Quoteworthy: "Who the hell elected you and put you in charge of what the media are allowed to report and what the American people are allowed to hear?" –— US Senator Ted Cruz to Twitter CEO Jack Dorsey. Cruz slammed the latter over the company’s decision to limit the spread of a New York Post report that made allegations about Democratic presidential nominee Joe Biden’s son Hunter Biden.
France and Germany back into lockdown as second Covid-19 wave sweeps Europe
French President Emmanuel Macron and German Chancellor Angela Merkel ordered their countries back into lockdown on Oct 28, as a massive second wave of Covid-19 infections threatened to overwhelm Europe before the winter season.
World stock markets went into a dive in response to the news that Europe’s biggest economies were imposing nationwide restrictions almost as severe as the ones that drove the global economy this year into its deepest recession in generations.
“The virus is circulating at a speed that not even the most pessimistic forecasts had anticipated,” Macron said in a televised address. “Like all our neighbours, we are submerged by the sudden acceleration of the virus.”
“We are all in the same position: Overrun by a second wave which we know will be harder, more deadly than the first,” he said. “I have decided that we need to return to the lockdown which stopped the virus.”

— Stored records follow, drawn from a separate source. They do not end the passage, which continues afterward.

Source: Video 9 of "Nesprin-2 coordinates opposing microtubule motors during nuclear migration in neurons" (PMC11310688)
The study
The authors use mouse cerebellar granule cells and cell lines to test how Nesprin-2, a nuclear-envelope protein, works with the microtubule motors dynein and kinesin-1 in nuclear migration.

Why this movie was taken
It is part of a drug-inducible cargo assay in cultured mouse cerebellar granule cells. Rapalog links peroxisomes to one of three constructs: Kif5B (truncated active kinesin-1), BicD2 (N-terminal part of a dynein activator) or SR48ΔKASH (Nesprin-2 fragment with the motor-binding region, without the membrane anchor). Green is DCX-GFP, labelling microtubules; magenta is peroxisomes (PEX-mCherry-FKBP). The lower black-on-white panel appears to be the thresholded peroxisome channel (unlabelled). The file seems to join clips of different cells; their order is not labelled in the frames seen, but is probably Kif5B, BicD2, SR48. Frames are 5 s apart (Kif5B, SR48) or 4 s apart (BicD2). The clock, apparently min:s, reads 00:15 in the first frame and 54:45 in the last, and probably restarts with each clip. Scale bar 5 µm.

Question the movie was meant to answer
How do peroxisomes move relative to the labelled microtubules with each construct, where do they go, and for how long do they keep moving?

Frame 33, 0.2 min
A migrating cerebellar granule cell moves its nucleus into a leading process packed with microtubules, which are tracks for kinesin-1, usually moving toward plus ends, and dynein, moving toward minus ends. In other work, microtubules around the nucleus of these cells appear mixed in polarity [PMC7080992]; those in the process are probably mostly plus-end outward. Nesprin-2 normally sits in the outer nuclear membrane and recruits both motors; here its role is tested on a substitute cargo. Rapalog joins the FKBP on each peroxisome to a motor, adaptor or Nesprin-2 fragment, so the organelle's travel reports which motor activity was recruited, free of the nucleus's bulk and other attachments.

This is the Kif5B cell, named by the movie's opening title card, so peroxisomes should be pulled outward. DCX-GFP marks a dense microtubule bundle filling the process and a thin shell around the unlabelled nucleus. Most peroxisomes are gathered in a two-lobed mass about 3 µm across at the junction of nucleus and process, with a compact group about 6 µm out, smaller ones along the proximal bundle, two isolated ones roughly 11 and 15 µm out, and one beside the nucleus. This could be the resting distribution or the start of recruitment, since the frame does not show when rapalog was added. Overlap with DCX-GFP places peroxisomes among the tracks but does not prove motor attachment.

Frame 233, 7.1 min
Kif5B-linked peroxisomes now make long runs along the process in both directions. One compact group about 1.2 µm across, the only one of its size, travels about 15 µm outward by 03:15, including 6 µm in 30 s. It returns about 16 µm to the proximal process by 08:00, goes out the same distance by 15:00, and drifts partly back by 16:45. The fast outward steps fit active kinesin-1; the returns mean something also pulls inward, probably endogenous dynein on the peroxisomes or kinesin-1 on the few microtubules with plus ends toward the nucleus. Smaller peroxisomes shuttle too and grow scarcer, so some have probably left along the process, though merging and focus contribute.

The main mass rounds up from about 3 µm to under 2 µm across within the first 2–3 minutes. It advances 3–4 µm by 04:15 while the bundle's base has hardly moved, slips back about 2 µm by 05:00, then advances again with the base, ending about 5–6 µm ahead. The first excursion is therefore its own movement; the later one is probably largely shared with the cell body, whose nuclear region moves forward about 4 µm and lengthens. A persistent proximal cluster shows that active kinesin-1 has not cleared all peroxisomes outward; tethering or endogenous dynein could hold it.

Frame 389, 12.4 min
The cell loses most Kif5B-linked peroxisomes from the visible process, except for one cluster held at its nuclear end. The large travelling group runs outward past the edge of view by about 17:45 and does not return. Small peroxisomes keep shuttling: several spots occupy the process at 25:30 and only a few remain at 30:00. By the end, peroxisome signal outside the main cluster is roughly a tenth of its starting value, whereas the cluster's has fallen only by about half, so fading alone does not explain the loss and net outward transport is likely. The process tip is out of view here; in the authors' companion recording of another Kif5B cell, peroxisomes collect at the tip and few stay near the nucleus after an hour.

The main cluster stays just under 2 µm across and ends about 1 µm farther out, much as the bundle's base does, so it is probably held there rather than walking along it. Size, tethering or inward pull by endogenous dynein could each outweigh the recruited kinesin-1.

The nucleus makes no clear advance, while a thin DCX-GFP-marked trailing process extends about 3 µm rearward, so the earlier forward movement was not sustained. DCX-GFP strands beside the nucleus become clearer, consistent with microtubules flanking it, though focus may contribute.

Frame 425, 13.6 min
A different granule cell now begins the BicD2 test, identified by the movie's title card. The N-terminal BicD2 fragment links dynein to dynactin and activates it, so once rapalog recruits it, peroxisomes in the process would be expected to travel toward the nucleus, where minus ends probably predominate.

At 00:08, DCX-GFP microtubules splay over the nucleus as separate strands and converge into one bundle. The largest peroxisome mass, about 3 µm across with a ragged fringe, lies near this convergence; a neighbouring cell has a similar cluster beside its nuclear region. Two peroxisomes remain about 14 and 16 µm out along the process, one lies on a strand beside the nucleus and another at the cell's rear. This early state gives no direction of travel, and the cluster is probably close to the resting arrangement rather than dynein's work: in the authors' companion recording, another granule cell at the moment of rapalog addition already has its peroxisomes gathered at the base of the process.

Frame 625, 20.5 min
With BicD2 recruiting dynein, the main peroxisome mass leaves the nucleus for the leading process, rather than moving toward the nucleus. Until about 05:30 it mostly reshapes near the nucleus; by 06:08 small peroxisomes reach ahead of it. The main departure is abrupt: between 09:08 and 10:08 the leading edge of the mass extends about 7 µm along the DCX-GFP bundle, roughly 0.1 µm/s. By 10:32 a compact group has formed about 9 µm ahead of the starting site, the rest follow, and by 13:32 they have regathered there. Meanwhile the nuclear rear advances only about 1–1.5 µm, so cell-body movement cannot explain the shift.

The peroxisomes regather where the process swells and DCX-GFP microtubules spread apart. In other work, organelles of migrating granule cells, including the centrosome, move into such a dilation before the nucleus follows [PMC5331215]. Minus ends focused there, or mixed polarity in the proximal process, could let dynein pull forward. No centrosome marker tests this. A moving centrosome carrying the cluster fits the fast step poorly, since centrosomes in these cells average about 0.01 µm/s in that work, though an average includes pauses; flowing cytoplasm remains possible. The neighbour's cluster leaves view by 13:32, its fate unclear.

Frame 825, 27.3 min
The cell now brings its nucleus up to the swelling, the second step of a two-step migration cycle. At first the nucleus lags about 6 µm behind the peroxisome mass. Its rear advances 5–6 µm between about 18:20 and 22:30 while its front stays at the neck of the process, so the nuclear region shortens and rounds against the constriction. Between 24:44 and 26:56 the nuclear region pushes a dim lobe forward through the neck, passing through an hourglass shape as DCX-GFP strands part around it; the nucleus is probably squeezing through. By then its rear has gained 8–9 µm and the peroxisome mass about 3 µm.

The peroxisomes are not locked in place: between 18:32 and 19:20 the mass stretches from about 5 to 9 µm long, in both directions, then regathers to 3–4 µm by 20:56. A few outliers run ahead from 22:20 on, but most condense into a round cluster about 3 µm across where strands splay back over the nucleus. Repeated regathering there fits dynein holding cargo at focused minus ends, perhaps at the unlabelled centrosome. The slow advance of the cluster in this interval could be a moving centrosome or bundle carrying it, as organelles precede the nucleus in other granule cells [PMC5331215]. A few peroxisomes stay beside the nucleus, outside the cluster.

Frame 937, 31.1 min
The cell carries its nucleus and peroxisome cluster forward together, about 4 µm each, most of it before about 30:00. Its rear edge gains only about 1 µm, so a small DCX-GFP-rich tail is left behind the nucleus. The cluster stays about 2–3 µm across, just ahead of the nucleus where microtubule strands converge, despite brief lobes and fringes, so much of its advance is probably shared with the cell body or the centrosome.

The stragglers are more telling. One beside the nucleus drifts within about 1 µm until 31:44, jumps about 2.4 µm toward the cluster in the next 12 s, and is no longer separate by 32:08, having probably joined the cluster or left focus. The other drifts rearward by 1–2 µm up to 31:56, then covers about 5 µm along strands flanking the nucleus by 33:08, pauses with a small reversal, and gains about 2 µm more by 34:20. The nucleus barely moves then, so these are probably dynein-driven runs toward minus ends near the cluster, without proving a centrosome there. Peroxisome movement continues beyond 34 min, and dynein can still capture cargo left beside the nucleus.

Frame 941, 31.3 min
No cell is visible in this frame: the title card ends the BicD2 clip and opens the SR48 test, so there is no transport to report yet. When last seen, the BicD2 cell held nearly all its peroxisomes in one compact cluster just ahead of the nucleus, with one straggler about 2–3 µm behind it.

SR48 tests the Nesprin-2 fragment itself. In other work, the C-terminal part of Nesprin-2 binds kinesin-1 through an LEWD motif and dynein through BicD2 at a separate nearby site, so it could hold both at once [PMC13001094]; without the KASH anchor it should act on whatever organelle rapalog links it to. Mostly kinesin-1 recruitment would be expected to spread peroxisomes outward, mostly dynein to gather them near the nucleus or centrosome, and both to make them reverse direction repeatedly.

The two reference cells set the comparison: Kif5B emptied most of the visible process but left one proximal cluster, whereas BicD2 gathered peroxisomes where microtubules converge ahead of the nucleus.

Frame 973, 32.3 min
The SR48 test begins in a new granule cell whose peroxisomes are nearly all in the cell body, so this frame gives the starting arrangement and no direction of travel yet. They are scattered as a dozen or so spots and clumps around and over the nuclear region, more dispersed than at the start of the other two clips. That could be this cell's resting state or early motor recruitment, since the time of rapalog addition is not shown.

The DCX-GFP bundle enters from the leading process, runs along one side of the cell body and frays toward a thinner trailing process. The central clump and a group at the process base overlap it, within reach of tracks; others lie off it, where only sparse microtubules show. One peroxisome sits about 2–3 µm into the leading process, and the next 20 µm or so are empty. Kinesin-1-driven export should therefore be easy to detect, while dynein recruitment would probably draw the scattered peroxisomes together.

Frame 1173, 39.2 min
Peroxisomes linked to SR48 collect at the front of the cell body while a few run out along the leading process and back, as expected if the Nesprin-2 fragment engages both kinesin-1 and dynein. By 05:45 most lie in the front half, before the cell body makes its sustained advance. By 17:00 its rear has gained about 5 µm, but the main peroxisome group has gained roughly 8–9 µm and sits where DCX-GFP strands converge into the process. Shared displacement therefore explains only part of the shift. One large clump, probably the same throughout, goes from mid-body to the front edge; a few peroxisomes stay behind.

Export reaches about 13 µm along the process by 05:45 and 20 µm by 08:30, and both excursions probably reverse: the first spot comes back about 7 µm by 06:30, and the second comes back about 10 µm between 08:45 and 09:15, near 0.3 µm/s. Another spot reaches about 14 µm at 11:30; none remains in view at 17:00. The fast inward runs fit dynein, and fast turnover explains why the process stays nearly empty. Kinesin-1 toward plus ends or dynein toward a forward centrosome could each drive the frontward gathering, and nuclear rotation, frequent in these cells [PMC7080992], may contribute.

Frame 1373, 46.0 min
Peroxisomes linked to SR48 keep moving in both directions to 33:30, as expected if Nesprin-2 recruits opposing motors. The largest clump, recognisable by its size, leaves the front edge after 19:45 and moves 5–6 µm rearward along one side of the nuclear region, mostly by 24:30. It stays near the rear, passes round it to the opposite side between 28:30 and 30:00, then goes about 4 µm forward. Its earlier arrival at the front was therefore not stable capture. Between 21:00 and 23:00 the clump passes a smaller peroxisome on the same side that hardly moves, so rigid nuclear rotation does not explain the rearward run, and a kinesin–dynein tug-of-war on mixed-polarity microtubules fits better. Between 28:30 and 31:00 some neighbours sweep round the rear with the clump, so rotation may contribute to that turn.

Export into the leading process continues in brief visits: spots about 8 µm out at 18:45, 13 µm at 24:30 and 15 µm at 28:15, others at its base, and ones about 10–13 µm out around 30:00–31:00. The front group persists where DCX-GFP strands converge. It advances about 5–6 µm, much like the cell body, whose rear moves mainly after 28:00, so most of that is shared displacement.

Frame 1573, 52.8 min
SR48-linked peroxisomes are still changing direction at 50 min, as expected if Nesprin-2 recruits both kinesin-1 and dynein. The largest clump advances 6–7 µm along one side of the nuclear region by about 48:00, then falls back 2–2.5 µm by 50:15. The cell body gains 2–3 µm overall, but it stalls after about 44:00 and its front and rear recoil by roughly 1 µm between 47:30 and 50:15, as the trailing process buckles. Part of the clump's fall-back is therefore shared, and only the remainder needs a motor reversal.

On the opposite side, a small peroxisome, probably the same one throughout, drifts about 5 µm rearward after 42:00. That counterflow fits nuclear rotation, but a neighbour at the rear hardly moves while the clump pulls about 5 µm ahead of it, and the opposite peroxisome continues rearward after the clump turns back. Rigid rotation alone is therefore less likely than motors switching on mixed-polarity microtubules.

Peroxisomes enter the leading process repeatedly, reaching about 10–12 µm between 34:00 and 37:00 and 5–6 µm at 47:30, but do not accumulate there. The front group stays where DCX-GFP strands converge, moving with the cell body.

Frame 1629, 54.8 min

Under the new French measures which came into force on Oct 30, people will be required to stay in their homes except to buy essential goods, seek medical attention or exercise for up to one hour a day. They will be permitted to go to work if their employer deems it impossible for them to do the job from home. Schools will stay open.
Germany will shut its bars, restaurants and theatres from Nov 2 to Nov 30 under measures agreed between Merkel and heads of regional governments. Schools will stay open and shops will be allowed to operate with strict limits on access.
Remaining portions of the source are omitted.